Harry schien einen Augenblick nachzudenken. „Gut, ich geh
sie fragen."
„Jetzt?", erwiderte Ron verblüfft.
„Ja, jetzt. Ich will wissen, ob Hermine Recht hat. Ob er wirklich
mein Bruder ist."
Ob dem entschlossenen Ausdruck in seinem Gesicht sagten Ron
und Hermine nichts mehr.
Noch einen Augenblick sah Harry seine beiden Freunde an,
dann stand er auf und verließ die Bibliothek.

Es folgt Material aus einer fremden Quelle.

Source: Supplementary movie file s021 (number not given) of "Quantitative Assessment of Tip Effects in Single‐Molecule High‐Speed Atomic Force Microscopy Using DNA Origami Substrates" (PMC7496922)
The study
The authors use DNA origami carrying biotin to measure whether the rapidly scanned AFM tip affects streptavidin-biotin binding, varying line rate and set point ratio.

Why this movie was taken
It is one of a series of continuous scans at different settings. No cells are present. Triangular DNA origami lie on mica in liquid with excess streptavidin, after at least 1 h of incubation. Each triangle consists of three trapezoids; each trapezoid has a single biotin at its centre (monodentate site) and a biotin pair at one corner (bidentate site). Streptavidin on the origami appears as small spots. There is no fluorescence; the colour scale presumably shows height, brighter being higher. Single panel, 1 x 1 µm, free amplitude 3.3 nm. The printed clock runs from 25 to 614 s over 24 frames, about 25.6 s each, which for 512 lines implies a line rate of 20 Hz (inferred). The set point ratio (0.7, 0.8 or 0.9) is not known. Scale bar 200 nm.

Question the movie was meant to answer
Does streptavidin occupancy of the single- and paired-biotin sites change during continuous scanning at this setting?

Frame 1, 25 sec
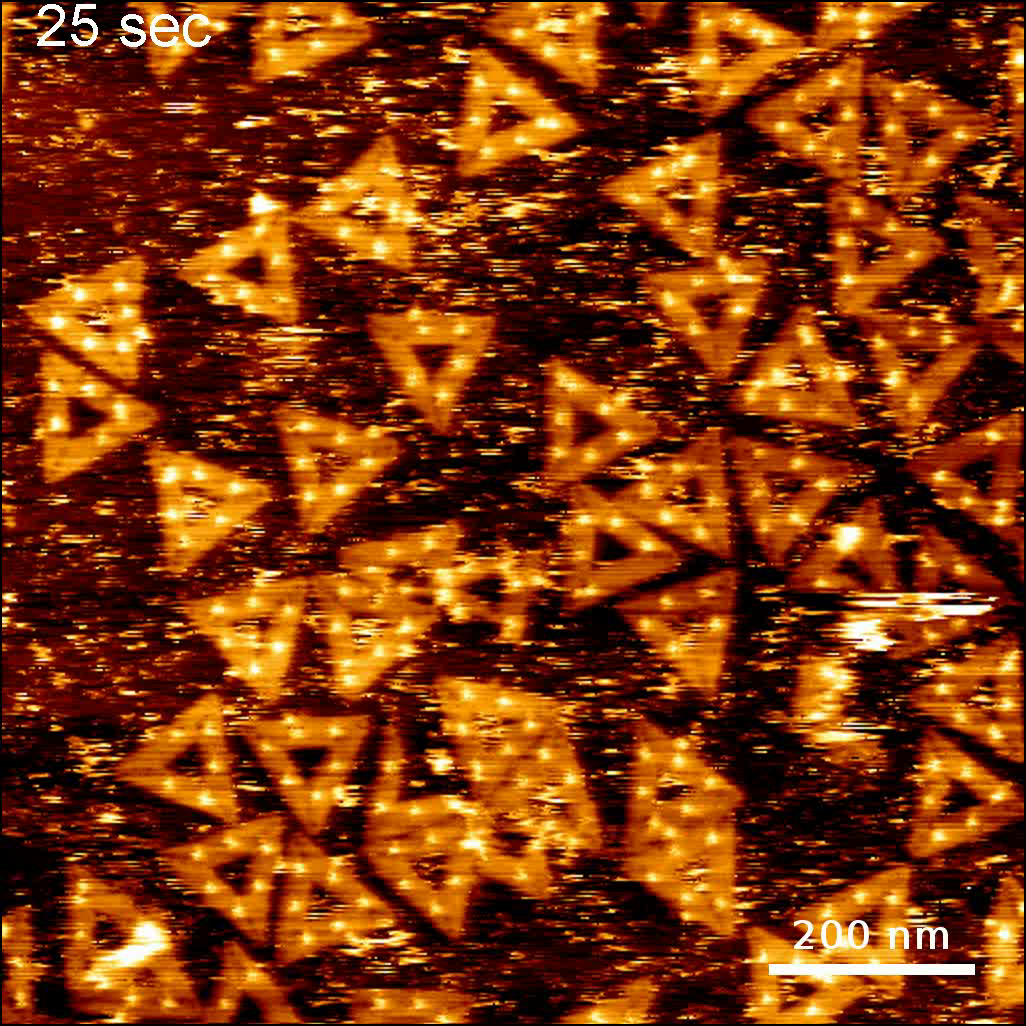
Each triangular DNA origami is a pegboard for streptavidin, with six designed sites: a single biotin at the centre of each trapezoid and a biotin pair at one corner of each. Streptavidin is a tetramer with four biotin pockets; one pocket holds it at a single-biotin site, while two can engage a pair. Known unforced dissociation is extremely slow, typically hours to days, so little spontaneous loss is expected over ten minutes. The tapping tip adds energy and lateral force that could speed unbinding, more so where one bond carries the load. It could also hinder binding, but free streptavidin can refill vacated sites, so occupancy reports the balance of loss and rebinding.

At 25 s the system is already heavily loaded. Most triangles are intact and carry several discrete streptavidin spots along their arms and near their corners, with some apparently close to the full six. Others show fewer, but a missing spot could be an unbound site, an inactive or absent biotin, or a protein missed by the scan. Short streaks on the mica between origami probably come from loosely adsorbed streptavidin moving between scan lines, whereas the origami-bound spots hold still. A few tall, smeared masses, probably aggregates, obscure neighbouring triangles. One frame cannot yet reveal turnover.

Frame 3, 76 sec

„Das muss ihm echt nahe gehen.", stellte Ron mitfühlend
fest.
„Was würdest du tun, wenn du nach fünfzehn Jahren erfährst, dass du einen Bruder hast?"
****
Harry ging gedankenverloren durch die Flure von Hogwarts. Konnte es wirklich
wahr sein? Sorcery, sein Bruder? Und dann auch noch Teil einer Prophezeiung
Slytherins? Er fuhr sich mit den Fingern über seine Narbe. Wenn er wirklich
Teil einer Prophezeiung war, warum hatte Voldemort dann versucht ihn zu töten?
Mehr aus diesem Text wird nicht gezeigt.